Esquivando recuerdos e intentando centrarme en el presente. No quiero pensar en los buenos momentos ni en ningún otro; parece que ahora que he abierto los ojos ante el daño que me estaba causando esa persona se nublan muchas de sus buenas acciones o de esas meteduras de pata que yo siempre quise considerar accidentales.

"No esperes nada de nadie" me dijo. Pero es un consejo que soy incapaz de seguir y siempre acabo esperando algo de los demás, o más bien hay cosas que no llego a esperar de ellos y que me dejan completamente planchado.

Para compensar parece que al menos algo ha concluido bien después de tantos años: ayer obtuve el reconocimiento a mi discapacidad y ahora comienza una nueva etapa para mí en muchos sentidos; nuevas opciones y nuevas puertas que se abren, después justo de haber cerrado otras.

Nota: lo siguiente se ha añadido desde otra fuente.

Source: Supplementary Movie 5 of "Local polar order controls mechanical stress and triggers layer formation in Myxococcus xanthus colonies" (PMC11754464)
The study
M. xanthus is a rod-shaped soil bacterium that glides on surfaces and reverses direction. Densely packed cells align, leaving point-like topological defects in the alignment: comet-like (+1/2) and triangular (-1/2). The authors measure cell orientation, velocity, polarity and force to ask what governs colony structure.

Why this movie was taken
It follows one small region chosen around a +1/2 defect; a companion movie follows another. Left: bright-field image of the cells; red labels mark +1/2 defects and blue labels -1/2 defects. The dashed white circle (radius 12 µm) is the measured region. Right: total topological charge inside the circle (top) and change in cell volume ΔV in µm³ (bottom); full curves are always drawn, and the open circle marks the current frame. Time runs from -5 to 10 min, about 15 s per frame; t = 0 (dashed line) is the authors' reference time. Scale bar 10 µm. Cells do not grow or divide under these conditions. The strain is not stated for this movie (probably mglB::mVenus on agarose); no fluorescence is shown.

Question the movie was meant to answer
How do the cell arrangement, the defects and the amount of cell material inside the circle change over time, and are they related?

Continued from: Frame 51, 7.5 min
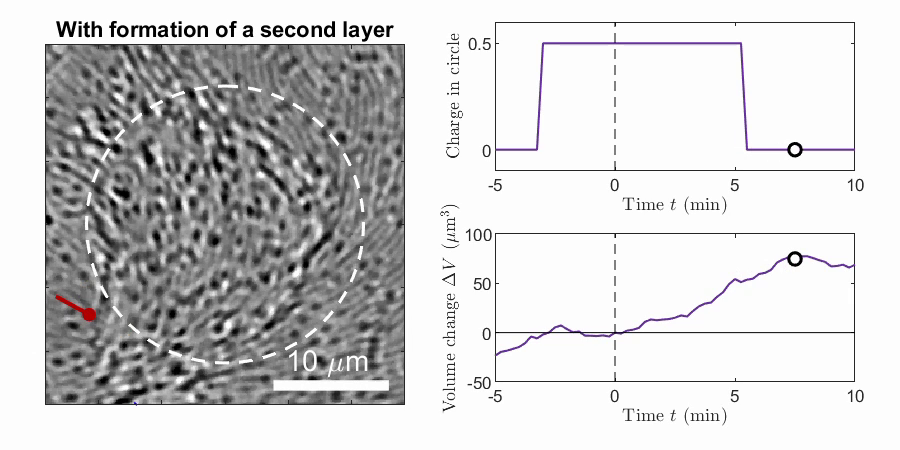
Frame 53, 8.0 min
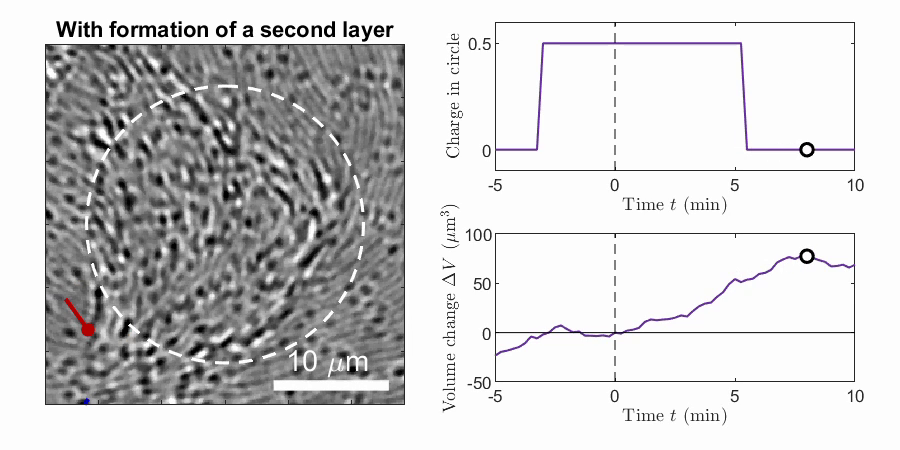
The stack has stopped growing within the measured region, and its upper cells seem to be settling along its margin. ΔV gains only about 2 µm³, nearly all in the first 15 s, and holds near 77 µm³, so the balance between arriving and departing cells continues without another inflow pulse.

By 8.0 min, high-contrast rods just inside the lower edge lie end to end along the boundary, continuing the arc on the right flank. Cells directly outside this arc look flatter, although stacked rods persist outside on the side nearer the +1/2 defect. Cells at the edge of the upper layer have probably turned to glide along it rather than outward, which would limit spreading there. A thin water film over the colony could be pressing them down, or they may be following the cells beneath.

The +1/2 core advances about 1.5 µm head-first, then slips back sideways, ending about 3 µm outside as its tail swings about 45° and partly returns. The -1/2 arm reaches within about 6 µm of it, but the -1/2 core is still hidden, so pairing remains unproven. Charge stays 0.

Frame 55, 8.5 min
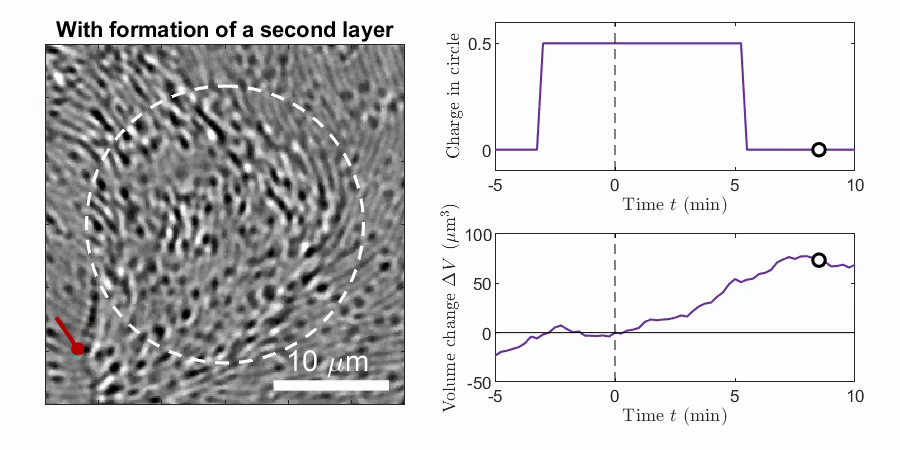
The stack begins to lose a few cells from the measured region, so the balance between arriving and departing cells tips toward outflow. ΔV falls in two steps, the second larger, by about 4 µm³ to roughly 73 µm³, probably 2-4 cells' worth. Nearly all the accumulated material therefore remains, although the +1/2 core moves about 2 µm, mostly in the last 15 s, and ends nearly 5 µm outside. Its retreat could weaken any inward flow, but outward gliding from the crowded stack could also explain the loss.

The high-contrast arc just inside the lower edge fades by 8.5 min, leaving a flatter area dotted with dark cell ends, so the settling along that margin I described at 8.0 min did not last. Its cells probably dispersed, levelled out or crossed the boundary. Left of centre, a bundle of short parallel rods appears by 8.2 min and persists, so upper cells still align locally. Charge stays 0; the -1/2 arm leaves the view without any visible pairing.

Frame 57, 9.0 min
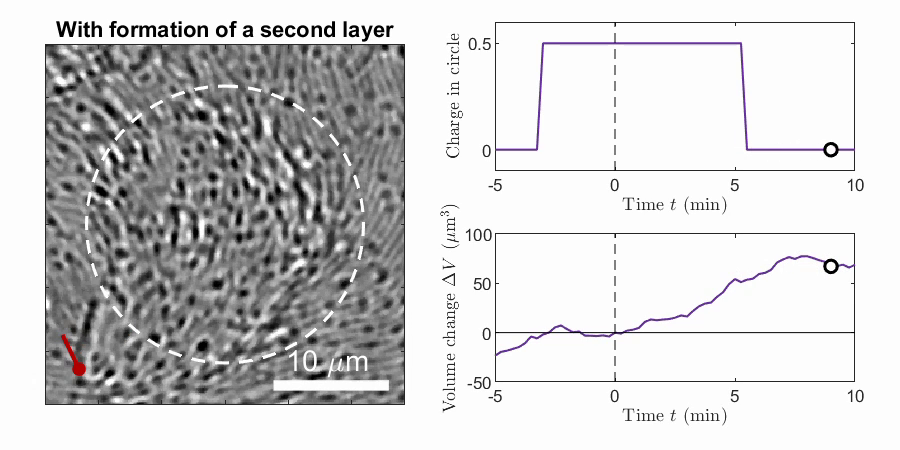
The stack keeps losing cells from the measured region, so the outflow that began after 8.0 min is now more than a brief fluctuation. ΔV falls about 6 µm³, mostly in the last 15 s, to roughly 67 µm³. That is about 10 µm³ below its peak, probably 5-10 cells' worth, yet most of the accumulated material remains.

Rods in the upper half and on the right flank still show high contrast, so the second layer is probably thinning or spreading rather than collapsing. The bundle left of centre also survives, with a few clearer parallel rods, so local alignment there outlasts the net loss. The lower part stays flatter and dotted with probable cell ends, and similar dots lie beyond the boundary. Cells may be leaving this way, but individual crossings cannot be followed.

The +1/2 core advances about 1.7 µm roughly head-first, then shifts sideways, ending nearly 6 µm outside. Its retreat accompanies the loss, but crowding and ordinary motility could also drive cells out. Charge stays 0.

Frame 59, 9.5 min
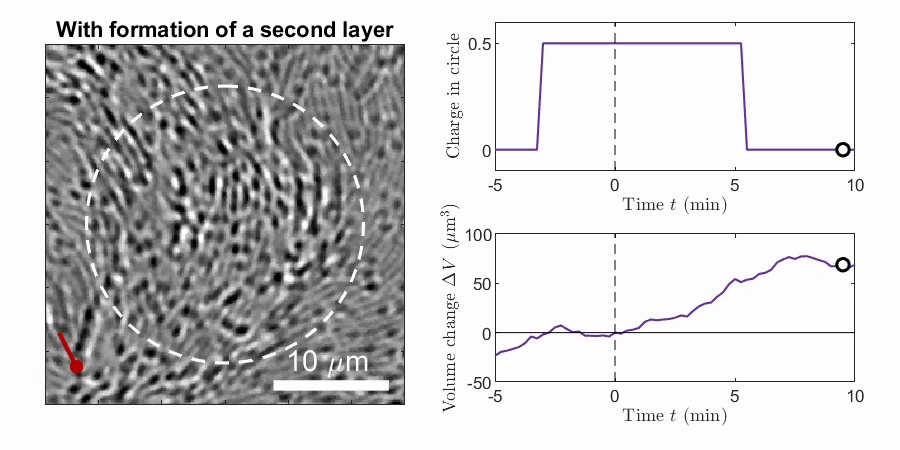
The stack stops losing cells for now and its remaining upper cells become more ordered. ΔV recovers by only 1-2 µm³, to about 68 µm³, probably one cell's worth, so arrival and departure are again nearly balanced. The preceding loss now looks more like a pulse of outflow than the start of collapse.

From 9.2 min, several short, parallel rods appear beside the surviving bundle near the centre, and right-flank rods form longer, curved rows by 9.5 min. Crowded upper cells are probably aligning through contact as they glide, although less tilt could also make them look longer. On the upper left, longer rods cross the boundary, giving a possible route for exchange, but their direction cannot be followed. The lower part remains flatter, with a few distinct rods.

The +1/2 core moves about 1 µm head-first and then back, still nearly 6 µm outside, while its tail swings only slightly. With the defect still as far away and charge at 0, the stack nevertheless holds its cells, which weakens the idea that its retreat drove the loss.

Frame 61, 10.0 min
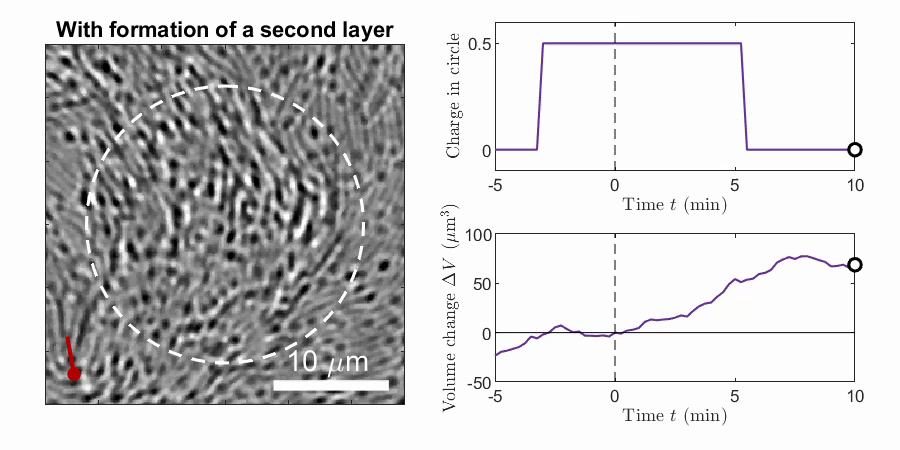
The stack holds its cells to the end of the movie as a lasting patch of partial second layer, still exchanging a few with its surroundings. ΔV dips about 2 µm³ by 9.8 min and recovers to about 69 µm³. If cells are about 0.5 µm thick, that is well under half a full layer over the circle, fitting a sparse or partial upper layer.

High-contrast rods remain in the upper half and on the right flank, become slightly clearer along the upper-left edge by 10.0 min, and still cover much of the surface beyond the boundary there. The stack therefore extends past the circle, so ΔV samples only part of it. The ordered bundle near the centre breaks into fewer, bent rods, so its alignment was temporary.

The +1/2 core jitters by about 1 µm and ends just over 6 µm outside. In this region, stacking began around an enclosed +1/2 defect, but the gain outlasted its exit by over four minutes. The defect probably helps start accumulation, with crowding and adhesion sustaining it, though one region cannot prove cause.

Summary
*M. xanthus* rods glide lengthwise and align by contact, and with no growth or division, material builds up only when more cells enter than leave. From -5 to -3 min cells filled two bare gaps, about 15% of the circle, raising ΔV from about -23 µm³ to just below zero, and a +1/2 defect became countable where the streams met. It moved mostly head-first to the circle's centre by -1 min without sustained accumulation, then dwelled nearby. From about 0 min high-contrast rods, probably cells over or tilted out of the first layer, appeared on its tail side. By 2.8 min they spanned roughly 17 µm, with the defect at their front, and by 5 min they reached well beyond the circle. The defect left at 5.5 min, yet ΔV rose from about 53 to 77 µm³ by 8.0 min, then slipped to about 69 µm³ by 10 min. That is under half a layer, so the second layer stayed partial. Motility and crowding probably pushed cells up; adhesion may have held them.

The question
Partly. Stacking began around an enclosed +1/2 defect, and about two-thirds of the peak gain after t = 0 came while the charge was +0.5 (frames 0.2–5.2 min). This agrees with earlier work linking *M. xanthus* defects to layer formation (cited in PMC11135144). But the link is not moment to moment: the defect was present for three minutes before sustained gain (-3.0 to 0 min), and the stack grew after its exit (5.8–8.0 min). Nor is an enclosed defect enough: in the companion region a +1/2 stays inside the circle from about -3 to 10 min, no second layer forms, and ΔV stays between about -23 and +5 µm³, ending near its minimum. In another movie from the study, a second layer only a few micrometres across, just ahead of a +1/2 defect, grows and then mostly shrinks while the defect stays. The movies therefore fit a defect helping to start a layer under some further condition, and here the layer persists without it. The -5 to -3 min gain was gap filling, a separate process. Chosen regions cannot prove cause; replicates, -1/2 defects and defect-free regions are needed.

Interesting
First, closing one gap left two countable defects: a +1/2 at its inner end at -3.0 min and a -1/2 at its outer end about a minute later. A hole may store a balanced pair in its border and release the members as its ends fill. I am moderately sure, since detection may fail beside bare surface. Measuring how cells turn around many holes before and after closure would test it.

Second, stacking started while the core dwelled, not when the defect formed. The core moved about 7 µm from -3.0 to -0.5 min but only about 1 µm from then to 2.2 min, apart from a one-frame jump of its mark. A core that stops may let cells converge on one spot long enough to climb. Confidence is low: the companion core also lingers late without stacking, and here another high-contrast patch arose outside the circle just before t = 0. Comparing core speed before onset across many defects, with and without layers, would test it.

Third, inflow looked pulsed (3.0–3.5, 4.5–5.0 and 6.2–6.8 min). Groups may arrive together or reverse in near synchrony. But ΔV in the companion region also swings by up to about 9 µm³ in half a minute, so only the 4.5–5.0 min rise (about 13 µm³) clearly stands out, and confidence is low. Tracking sparsely labelled cells, and comparing a non-reversing *frz* mutant, would separate these.

Ayer apenas fui capaz de asumir que esa lucha había terminado. Hoy he comenzado a moverme para realizar algunas gestiones, pero es obvio que la lucha contra mi mismo no ha acabado. De nuevo me encuentro hundido sin motivo, con ganas de llorar y desaparecer y no hay nada que lo haya provocado. Sólo estoy yo y sigo sintiendo que no hay nada en este mundo que tenga sentido.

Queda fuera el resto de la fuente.